Please keep to the lines below from the one with "Frame 50, 24:30" through the one with "The two junction", and restate them word for word, ends included.

= = = =

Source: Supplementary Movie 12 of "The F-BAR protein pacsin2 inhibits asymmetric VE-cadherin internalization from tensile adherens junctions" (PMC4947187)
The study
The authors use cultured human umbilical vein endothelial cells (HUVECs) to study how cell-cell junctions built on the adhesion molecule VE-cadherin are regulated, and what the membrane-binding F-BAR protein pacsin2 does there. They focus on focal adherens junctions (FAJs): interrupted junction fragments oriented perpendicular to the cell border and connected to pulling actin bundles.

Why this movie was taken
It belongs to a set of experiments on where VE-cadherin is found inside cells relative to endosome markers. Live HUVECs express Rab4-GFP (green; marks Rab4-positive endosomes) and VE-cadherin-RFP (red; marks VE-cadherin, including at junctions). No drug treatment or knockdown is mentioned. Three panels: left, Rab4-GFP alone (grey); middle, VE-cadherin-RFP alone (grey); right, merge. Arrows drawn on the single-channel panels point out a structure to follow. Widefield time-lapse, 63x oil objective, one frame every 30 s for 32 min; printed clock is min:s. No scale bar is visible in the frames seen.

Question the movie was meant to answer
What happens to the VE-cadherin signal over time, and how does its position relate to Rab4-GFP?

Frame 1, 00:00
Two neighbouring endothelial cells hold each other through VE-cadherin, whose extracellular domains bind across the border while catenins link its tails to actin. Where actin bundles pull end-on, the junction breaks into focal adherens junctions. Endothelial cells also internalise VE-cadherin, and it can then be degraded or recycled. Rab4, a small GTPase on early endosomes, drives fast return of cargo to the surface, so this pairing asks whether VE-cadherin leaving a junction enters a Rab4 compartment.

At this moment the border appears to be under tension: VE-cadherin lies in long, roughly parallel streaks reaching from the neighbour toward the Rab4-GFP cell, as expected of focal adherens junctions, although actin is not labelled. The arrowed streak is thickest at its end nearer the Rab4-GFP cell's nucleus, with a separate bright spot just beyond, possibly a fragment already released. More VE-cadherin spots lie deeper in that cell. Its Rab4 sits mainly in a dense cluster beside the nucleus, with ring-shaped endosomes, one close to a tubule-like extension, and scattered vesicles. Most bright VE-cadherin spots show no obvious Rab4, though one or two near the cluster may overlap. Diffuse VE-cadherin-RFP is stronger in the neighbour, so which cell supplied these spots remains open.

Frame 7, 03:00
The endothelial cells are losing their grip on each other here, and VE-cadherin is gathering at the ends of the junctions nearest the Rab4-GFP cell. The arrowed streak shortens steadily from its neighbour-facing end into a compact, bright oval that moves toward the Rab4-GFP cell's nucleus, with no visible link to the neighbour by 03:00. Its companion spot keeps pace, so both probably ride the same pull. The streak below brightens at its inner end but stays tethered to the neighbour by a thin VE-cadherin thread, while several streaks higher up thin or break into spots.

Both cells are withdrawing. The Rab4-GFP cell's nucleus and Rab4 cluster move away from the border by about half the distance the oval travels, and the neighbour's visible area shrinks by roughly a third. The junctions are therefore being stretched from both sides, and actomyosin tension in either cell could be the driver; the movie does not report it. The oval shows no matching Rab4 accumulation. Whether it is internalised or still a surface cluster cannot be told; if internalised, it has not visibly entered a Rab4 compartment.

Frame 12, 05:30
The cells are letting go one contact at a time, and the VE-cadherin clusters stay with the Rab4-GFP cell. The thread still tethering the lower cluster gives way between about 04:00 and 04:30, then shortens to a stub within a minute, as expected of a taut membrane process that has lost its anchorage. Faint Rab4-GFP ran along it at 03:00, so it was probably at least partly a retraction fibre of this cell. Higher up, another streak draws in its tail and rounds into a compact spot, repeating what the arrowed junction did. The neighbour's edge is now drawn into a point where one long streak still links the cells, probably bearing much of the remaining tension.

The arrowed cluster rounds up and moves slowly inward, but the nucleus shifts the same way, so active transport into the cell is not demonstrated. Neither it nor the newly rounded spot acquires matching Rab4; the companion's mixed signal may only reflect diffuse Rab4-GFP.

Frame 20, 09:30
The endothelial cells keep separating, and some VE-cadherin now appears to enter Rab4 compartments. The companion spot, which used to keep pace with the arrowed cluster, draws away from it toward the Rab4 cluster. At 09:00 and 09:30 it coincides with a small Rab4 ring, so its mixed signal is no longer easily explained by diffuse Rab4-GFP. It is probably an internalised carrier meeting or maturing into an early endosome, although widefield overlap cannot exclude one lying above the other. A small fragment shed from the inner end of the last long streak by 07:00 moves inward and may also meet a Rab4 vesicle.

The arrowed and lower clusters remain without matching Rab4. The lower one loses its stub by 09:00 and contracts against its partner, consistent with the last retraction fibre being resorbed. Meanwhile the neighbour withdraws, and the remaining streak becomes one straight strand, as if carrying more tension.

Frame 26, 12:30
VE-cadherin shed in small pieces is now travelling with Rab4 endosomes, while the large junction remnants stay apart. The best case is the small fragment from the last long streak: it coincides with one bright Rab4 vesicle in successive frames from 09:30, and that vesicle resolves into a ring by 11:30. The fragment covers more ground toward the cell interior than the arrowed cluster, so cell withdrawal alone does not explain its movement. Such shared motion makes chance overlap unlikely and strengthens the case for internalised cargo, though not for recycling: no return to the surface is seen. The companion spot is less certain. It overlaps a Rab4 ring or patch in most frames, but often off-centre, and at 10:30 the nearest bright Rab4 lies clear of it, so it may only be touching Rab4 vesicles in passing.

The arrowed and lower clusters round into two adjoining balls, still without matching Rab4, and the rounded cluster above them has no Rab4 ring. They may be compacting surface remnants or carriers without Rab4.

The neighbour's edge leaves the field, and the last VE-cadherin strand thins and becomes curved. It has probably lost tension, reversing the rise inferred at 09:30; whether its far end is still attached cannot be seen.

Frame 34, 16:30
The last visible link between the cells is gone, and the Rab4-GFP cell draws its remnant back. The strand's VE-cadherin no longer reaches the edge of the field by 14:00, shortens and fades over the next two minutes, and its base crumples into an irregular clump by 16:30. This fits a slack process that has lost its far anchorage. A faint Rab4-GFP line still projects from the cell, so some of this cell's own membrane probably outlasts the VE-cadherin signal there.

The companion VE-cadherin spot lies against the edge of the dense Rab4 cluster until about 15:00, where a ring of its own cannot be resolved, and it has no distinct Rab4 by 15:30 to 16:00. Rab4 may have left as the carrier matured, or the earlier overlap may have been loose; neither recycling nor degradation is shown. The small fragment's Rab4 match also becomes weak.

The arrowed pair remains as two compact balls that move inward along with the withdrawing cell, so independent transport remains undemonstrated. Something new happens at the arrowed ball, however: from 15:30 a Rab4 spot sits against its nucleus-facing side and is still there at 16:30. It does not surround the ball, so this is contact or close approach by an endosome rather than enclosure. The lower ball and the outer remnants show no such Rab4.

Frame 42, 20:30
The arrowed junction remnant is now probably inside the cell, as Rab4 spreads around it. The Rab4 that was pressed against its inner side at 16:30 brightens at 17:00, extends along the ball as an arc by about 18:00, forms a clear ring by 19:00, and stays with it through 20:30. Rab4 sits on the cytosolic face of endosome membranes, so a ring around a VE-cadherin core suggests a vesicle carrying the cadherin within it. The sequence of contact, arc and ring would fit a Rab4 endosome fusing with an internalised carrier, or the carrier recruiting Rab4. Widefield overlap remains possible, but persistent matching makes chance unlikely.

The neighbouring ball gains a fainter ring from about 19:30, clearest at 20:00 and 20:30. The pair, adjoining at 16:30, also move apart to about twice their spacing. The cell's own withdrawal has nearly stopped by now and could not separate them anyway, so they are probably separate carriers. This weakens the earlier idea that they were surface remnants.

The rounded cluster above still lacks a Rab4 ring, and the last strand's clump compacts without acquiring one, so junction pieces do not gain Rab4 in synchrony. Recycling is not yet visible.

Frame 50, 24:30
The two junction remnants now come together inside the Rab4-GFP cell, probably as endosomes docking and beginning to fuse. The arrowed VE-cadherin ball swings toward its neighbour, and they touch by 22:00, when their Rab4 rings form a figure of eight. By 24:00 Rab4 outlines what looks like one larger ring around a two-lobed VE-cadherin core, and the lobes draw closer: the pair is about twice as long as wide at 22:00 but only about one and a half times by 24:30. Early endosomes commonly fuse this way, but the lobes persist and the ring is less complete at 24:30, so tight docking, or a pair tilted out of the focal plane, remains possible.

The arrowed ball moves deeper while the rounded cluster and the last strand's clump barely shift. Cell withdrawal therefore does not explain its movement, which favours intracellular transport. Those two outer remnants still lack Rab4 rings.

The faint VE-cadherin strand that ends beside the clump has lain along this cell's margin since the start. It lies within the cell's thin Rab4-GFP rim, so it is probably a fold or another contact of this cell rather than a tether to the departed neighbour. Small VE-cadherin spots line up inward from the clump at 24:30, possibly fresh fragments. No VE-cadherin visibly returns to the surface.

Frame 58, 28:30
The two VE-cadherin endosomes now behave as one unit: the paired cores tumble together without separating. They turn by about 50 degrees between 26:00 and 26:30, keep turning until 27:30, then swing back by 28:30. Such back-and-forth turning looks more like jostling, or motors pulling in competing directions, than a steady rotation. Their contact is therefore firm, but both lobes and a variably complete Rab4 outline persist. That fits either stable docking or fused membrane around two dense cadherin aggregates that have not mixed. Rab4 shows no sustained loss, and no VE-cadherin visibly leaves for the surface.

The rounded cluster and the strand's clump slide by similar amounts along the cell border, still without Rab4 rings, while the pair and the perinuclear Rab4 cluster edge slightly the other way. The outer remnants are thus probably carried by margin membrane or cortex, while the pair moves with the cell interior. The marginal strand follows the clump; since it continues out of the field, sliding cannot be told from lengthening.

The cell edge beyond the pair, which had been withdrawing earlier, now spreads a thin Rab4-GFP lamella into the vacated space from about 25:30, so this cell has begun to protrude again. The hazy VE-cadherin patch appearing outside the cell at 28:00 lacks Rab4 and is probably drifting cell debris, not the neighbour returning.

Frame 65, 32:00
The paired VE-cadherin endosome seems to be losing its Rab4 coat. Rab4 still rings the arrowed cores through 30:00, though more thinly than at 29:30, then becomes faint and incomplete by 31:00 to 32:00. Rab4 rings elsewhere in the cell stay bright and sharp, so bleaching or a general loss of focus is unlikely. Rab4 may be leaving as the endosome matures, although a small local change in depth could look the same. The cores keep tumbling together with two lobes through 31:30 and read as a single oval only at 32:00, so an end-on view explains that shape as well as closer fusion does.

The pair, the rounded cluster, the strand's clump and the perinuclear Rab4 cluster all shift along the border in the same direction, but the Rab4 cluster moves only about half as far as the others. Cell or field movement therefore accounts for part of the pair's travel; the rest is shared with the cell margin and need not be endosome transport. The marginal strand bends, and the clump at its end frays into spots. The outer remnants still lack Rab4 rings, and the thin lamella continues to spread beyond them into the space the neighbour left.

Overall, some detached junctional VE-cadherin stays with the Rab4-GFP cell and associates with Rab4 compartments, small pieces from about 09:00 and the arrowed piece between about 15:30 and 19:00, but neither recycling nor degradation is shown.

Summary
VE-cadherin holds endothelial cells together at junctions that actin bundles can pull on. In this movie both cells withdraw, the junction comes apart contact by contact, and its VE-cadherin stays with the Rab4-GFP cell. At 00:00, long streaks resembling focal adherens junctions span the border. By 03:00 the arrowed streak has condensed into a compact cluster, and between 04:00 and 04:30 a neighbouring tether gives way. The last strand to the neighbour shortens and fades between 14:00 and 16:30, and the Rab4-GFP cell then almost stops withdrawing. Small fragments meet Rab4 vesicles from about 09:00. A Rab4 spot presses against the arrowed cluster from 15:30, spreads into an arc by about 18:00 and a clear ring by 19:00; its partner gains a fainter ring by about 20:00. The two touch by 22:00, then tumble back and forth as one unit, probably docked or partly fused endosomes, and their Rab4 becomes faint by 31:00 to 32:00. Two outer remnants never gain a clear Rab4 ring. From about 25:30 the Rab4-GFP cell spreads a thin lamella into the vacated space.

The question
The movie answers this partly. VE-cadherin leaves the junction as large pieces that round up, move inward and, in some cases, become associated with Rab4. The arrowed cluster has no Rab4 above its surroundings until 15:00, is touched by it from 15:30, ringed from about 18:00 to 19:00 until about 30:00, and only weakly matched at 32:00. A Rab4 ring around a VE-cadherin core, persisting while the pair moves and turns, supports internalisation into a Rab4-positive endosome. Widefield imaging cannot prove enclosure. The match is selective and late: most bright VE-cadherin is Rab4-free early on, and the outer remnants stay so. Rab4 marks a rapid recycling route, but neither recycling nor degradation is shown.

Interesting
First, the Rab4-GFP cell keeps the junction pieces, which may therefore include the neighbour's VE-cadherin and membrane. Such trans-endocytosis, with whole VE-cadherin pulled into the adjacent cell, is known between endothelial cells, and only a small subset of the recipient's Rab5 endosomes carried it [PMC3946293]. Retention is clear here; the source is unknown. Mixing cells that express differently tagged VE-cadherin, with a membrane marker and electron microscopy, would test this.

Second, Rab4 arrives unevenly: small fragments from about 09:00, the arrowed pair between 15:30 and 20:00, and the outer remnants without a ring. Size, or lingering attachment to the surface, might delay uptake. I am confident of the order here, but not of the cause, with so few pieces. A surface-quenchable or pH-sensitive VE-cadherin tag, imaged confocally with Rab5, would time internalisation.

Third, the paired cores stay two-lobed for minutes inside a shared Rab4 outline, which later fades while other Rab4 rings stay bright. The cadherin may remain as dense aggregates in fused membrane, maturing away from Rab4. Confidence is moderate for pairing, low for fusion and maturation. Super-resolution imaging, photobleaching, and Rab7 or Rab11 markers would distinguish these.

= = = =

= Response =
Frame 50, 24:30
The two junction remnants now come together inside the Rab4-GFP cell, probably as endosomes docking and beginning to fuse. The arrowed VE-cadherin ball swings toward its neighbour, and they touch by 22:00, when their Rab4 rings form a figure of eight. By 24:00 Rab4 outlines what looks like one larger ring around a two-lobed VE-cadherin core, and the lobes draw closer: the pair is about twice as long as wide at 22:00 but only about one and a half times by 24:30. Early endosomes commonly fuse this way, but the lobes persist and the ring is less complete at 24:30, so tight docking, or a pair tilted out of the focal plane, remains possible.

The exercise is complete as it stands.